Definition
The Schöllkopf method is a stereoselective synthetic protocol for the preparation of α‑amino acids. It employs a chiral oxazolidinone auxiliary derived from glycine to generate a diastereomerically biased enolate, which is subsequently alkylated and hydrolyzed to afford the target amino acid with defined configuration.
Overview
Developed in the 1970s by Klaus Schöllkopf at the Ludwig Maximilian University of Munich, the method provides a general route to both natural and non‑proteinogenic α‑amino acids, especially those bearing β‑substituents. The key steps are:
- Installation of the chiral auxiliary – Glycine is converted into a chiral oxazolidinone (often called “Schöllkopf’s oxazolidinone”) by condensation with a suitable aldehyde or ketone and subsequent cyclisation.
- Generation of the enolate – Deprotonation of the oxazolidinone nitrogen‑protected glycine derivative with a strong base (e.g., lithium diisopropylamide, LDA) yields a lithium enolate that is locked in a defined geometry by the auxiliary.
- Alkylation – The enolate undergoes nucleophilic substitution with an electrophile (alkyl halide, allyl, benzyl, etc.) to install the desired side chain at the α‑carbon. The reaction proceeds with high diastereoselectivity, delivering a single stereoisomer of the alkylated intermediate.
- Cleavage of the auxiliary – Hydrolytic or reductive removal of the oxazolidinone liberates the free α‑amino acid, preserving the configuration introduced in the alkylation step.

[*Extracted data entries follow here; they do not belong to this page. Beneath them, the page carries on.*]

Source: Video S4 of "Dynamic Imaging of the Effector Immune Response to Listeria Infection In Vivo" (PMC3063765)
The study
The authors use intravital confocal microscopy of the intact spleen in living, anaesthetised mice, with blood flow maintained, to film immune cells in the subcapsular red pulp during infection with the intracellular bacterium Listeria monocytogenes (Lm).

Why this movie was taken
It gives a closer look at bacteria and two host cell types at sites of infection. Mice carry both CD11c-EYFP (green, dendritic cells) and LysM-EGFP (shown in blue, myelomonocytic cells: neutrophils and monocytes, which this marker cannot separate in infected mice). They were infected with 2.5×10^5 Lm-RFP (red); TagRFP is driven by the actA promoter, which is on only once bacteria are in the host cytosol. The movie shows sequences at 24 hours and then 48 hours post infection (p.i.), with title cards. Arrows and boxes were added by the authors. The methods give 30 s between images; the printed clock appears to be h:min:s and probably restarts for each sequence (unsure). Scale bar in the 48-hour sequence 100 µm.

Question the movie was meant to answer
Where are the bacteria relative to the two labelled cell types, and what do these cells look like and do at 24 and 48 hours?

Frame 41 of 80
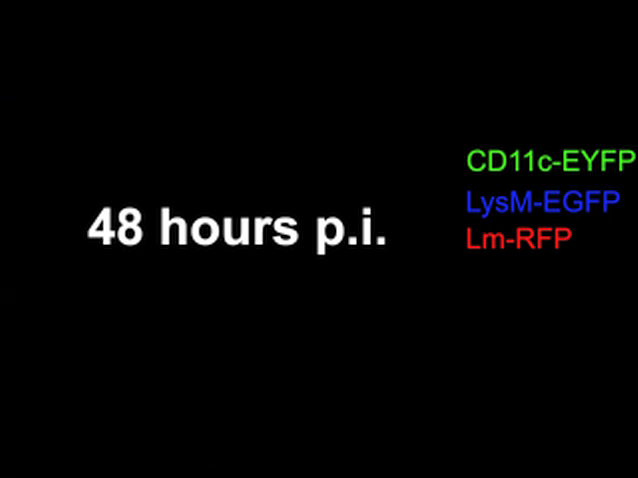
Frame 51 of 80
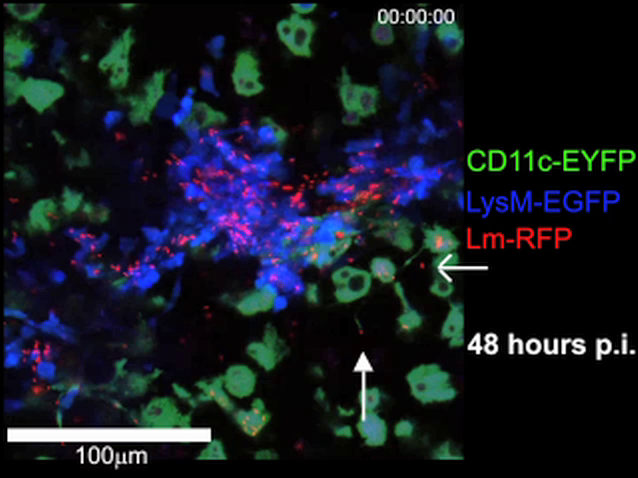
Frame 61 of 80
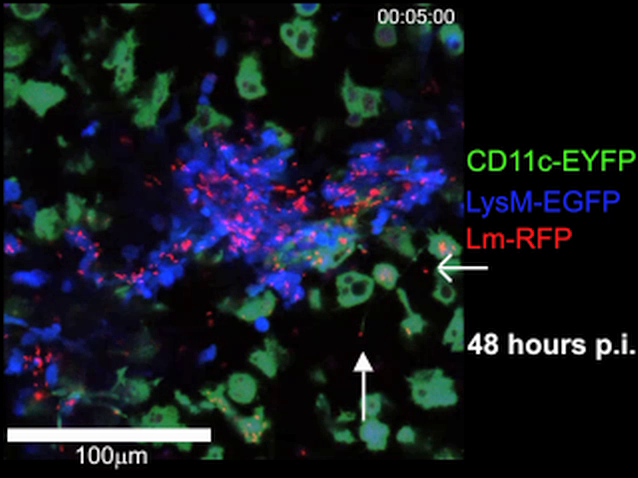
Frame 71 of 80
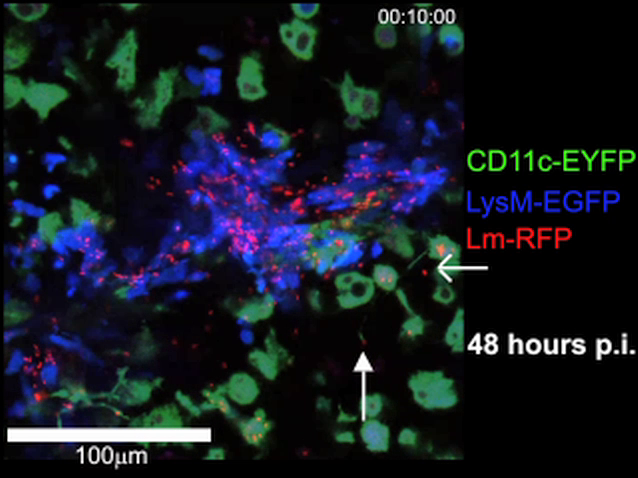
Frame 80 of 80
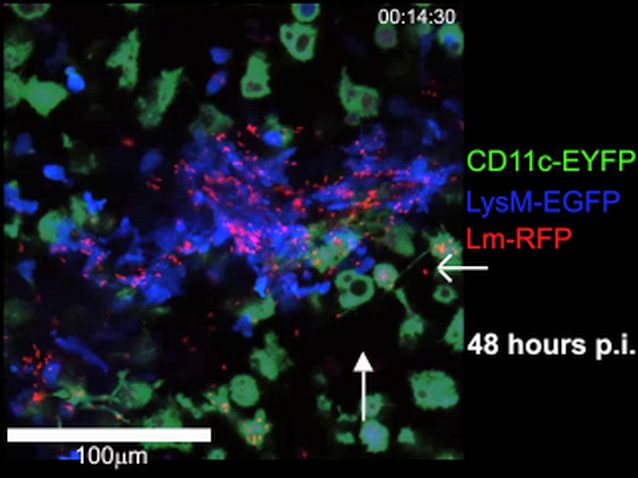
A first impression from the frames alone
One Lm-RFP bacterium stays at the tip of a flexible CD11c process, is drawn to the cell margin, then seems to go out again. Seen: the punctum stays at the process tip while the process bends and changes length. It lies at the cell margin around clock 12 min, and a process with a punctum at its tip leaves the same margin by the end. Known: actin-driven Listeria normally move steadily, and a protrusion usually ends in uptake by a neighbour or collapse. Inference: reversible retraction with no recipient cell suggests a dendrite that has caught a bacterium, or a protrusion probing repeatedly. If it is a protrusion, living tissue may allow several attempts at spread from one host cell. Continuity between the two extensions is likely but not certain, because the process is near the detection limit between them.

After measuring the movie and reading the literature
Bacterium swinging on an immune-cell tether
In a living mouse spleen, one Listeria bacterium at the tip of a hair-thin immune-cell extension swings about for 12 minutes, is then seen at the cell edge, and within about two minutes is again at the tip of a short extension from another point of that edge, with no recipient cell seen.

Two things limit this finding at the start. It is one event, with no repeat in the three other movies checked. And the tests that would settle it (depth, membrane topology, actin, flow) cannot be made in this movie.

The authors' arrow and legend already call this structure a listeriopod: a Listeria-tipped extension of a dendritic cell. I found no description of its movement in the passages read. Fig S4, which shows it, was not available.

The pixels support what the first reader saw. A red punctum is at the end of a thin green process in 27 of 30 frames. Relative to the cell it moves 2.5 µm per 30 s, against 0.43-0.48 µm for four of four control puncta, so the motion is real. Its mean squared displacement stops rising after about 1.5 min: it swings on a tether and is not driven steadily outward. In frame 75 the punctum is at the cell margin, in 76 it dims, in 77 it is undetected, and in 78-80 it is at the tip of a 6-7 µm process. The right-hand and left-hand puncta never coexist, and nothing else is nearby, so this is very probably one bacterium.

The measurements speak less clearly for retraction. The traced length does fall from about 20 µm at 69-71 to 10 µm at 73-74, when the process is continuous to the cell. But it had also gone from 11.6 to 20.2 µm between 68 and 69, the base was often near background, and the tip dims at 63 and 71. The reappearance follows a 13 µm sideways jump, with the exit point moved about 8 µm. Green under the right margin stays raised to frame 80, as if the process still entered there, though I did not run a control on other sides of the cell. A process that pivots and is partly hidden by the cell body explains frames 74-78 at least as well. I give that 0.5, and a full retract-and-extend cycle 0.25.

Whether the bacterium is inside a protrusion or caught on the outside is untested. RFP driven by actA favours a protrusion; the capture of Listeria by these cells keeps the other reading open. The parent cell is probably the vacuolated one.

Close relatives are known: proposed long Listeria protrusions of about 15-20 µm in culture, and HIV-tipped dendritic-cell filopodia of 10-20 µm that pivot at their base. What is left as new is a measured swing of one tip-borne Listeria in a living spleen.

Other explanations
1. Pivot without full retraction (0.5, the leading account of frames 74-78). For: 13 µm sideways jump; traced exit moves about 8 µm; green just under the right margin, about 16-26 in 51-68, is 33-45 in 72-80, as if the process still entered there; the neighbouring fibre is seen partly, then fully, as though moving through focus; the tip dims at times. Against: at 73-74 the process is continuous to the cell and only about 10 µm long. A control of the margin signal on other sides of the cell was not run, so it may be a cell-edge change.
2. A dendrite that caught an outside bacterium (about 0.3). For: scDC in this paper capture Lm and extend and retract dendrites; no recipient is seen. Against: RFP reports actA expression after cytosolic entry, though a released RFP+ bacterium is possible. Cannot be tested here.
3. Different bacterium or process after frame 74 (0.1). For: different exit site, one frame without signal, a faint process already present at the lower left. Against: exclusive timing; empty surroundings.
4. Passive swinging in residual flow (about 0.35 as the motor; compatible with 1). No flow marker in this movie. Anchored puncta nearby barely move, which does not test flow.
5. Registration, codec or focus artefact as the whole explanation (about 0.03). Control puncta and frame differences argue against it; faint codec residue is present.

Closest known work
Nearest opened: PMC3063765 (source; keyword passages): the same structure, called a listeriopod.
- PMC6363384 (eLife 2019, opened at keyword passages): proposes extracellular Lm protrusions, about 15-20 µm in the example, reaching non-adjacent cells in epithelial culture. Same length, no adjacent recipient; differs in being in vitro epithelium and ending in uptake.
- PMC3369929 (opened at keyword passages): HIV-tipped filopodia of 10-20 µm on infected DC 'routinely pivoting at their base'. Same geometry and motion; differs in being a virus, in vitro, and Diaph2-dependent.
- PMC12421892 (opened, keywords): timing of Lm protrusions between cultured cells.
- PMC3154492 (opened, keywords): abortive protrusions in CSNK1A1-depleted cells.
- PMC3930863 and PMC5958313 (opened, keywords): nothing found on retraction, or on listeriopods in liver.
- PMC12165337 (abstract only): Shigella vacuole-like protrusions held by a membranous tether.
- Robbins et al. 1999, cited in PMC6363384, was not found or read and may already describe repeated or retracting protrusions.
Left as new: the measured swing of one tip-borne Lm in a living spleen (n = 1).

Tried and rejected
- Tissue drift as the cause of tip motion: rejected with cell-frame correction and 4 control puncta.
- A second bacterium arriving: a census of the dark area found none.
- Repeated or spliced frames: none.
- Tracing the hidden base: unreliable before frame 72.
- Green sum as proof of one process: too variable to count as proof.
- A repeat in S3, S9, S10: none found.
- Not run: margin-signal control on other sides of the cell; a census of bacterium-free DC dendrites for comparison.

The overall sequence converts readily available glycine into a versatile chiral building block, allowing the synthesis of a wide variety of amino acids that are otherwise difficult to access.
Etymology/Origin
The method is named after its inventor, Klaus Schöllkopf, a German organic chemist known for contributions to asymmetric synthesis. “Schöllkopf” is a German surname; the term “method” designates the procedural nature of the synthetic approach.
Characteristics
| Feature | Description |
|---|---|
| Chiral Auxiliary | A bicyclic oxazolidinone derived from glycine; provides steric and electronic control over enolate geometry. |
| Key Reactants | Strong bases (LDA, LiHMDS) for enolate formation; diverse electrophiles for α‑alkylation. |
| Stereocontrol | High diastereoselectivity (typically >90 % de) due to the rigid chiral environment of the auxiliary. |
| Scope | Effective for the synthesis of α‑alkyl, α‑aryl, α‑heteroatom‑substituted amino acids; adaptable to both primary and secondary electrophiles. |
| Limitations | Requires additional steps to install and later remove the auxiliary, which may affect overall atom economy; sensitive to moisture and strong bases. |
| Typical Conditions | Low temperature (−78 °C to 0 °C) for enolate generation; inert atmosphere; polar aprotic solvents such as THF or diethyl ether. |
Related Topics
- Chiral Auxiliaries in Asymmetric Synthesis – Other auxiliaries (e.g., Evans’ oxazolidinones, Oppolzer’s sultam) that function similarly to induce stereochemistry.
- Ellman’s Sulfinamide Method – An alternative protocol for asymmetric synthesis of amines and amino acids using a chiral sulfinyl auxiliary.
- Strecker Synthesis – Classical route to α‑amino acids, providing a contrast in terms of stereochemical control.
- Asymmetric Alkylation of Enolates – General strategies for introducing chiral centers via enolate chemistry.
- Non‑Proteinogenic Amino Acids – Amino acids not encoded by the genetic code, many of which are accessed through the Schöllkopf method.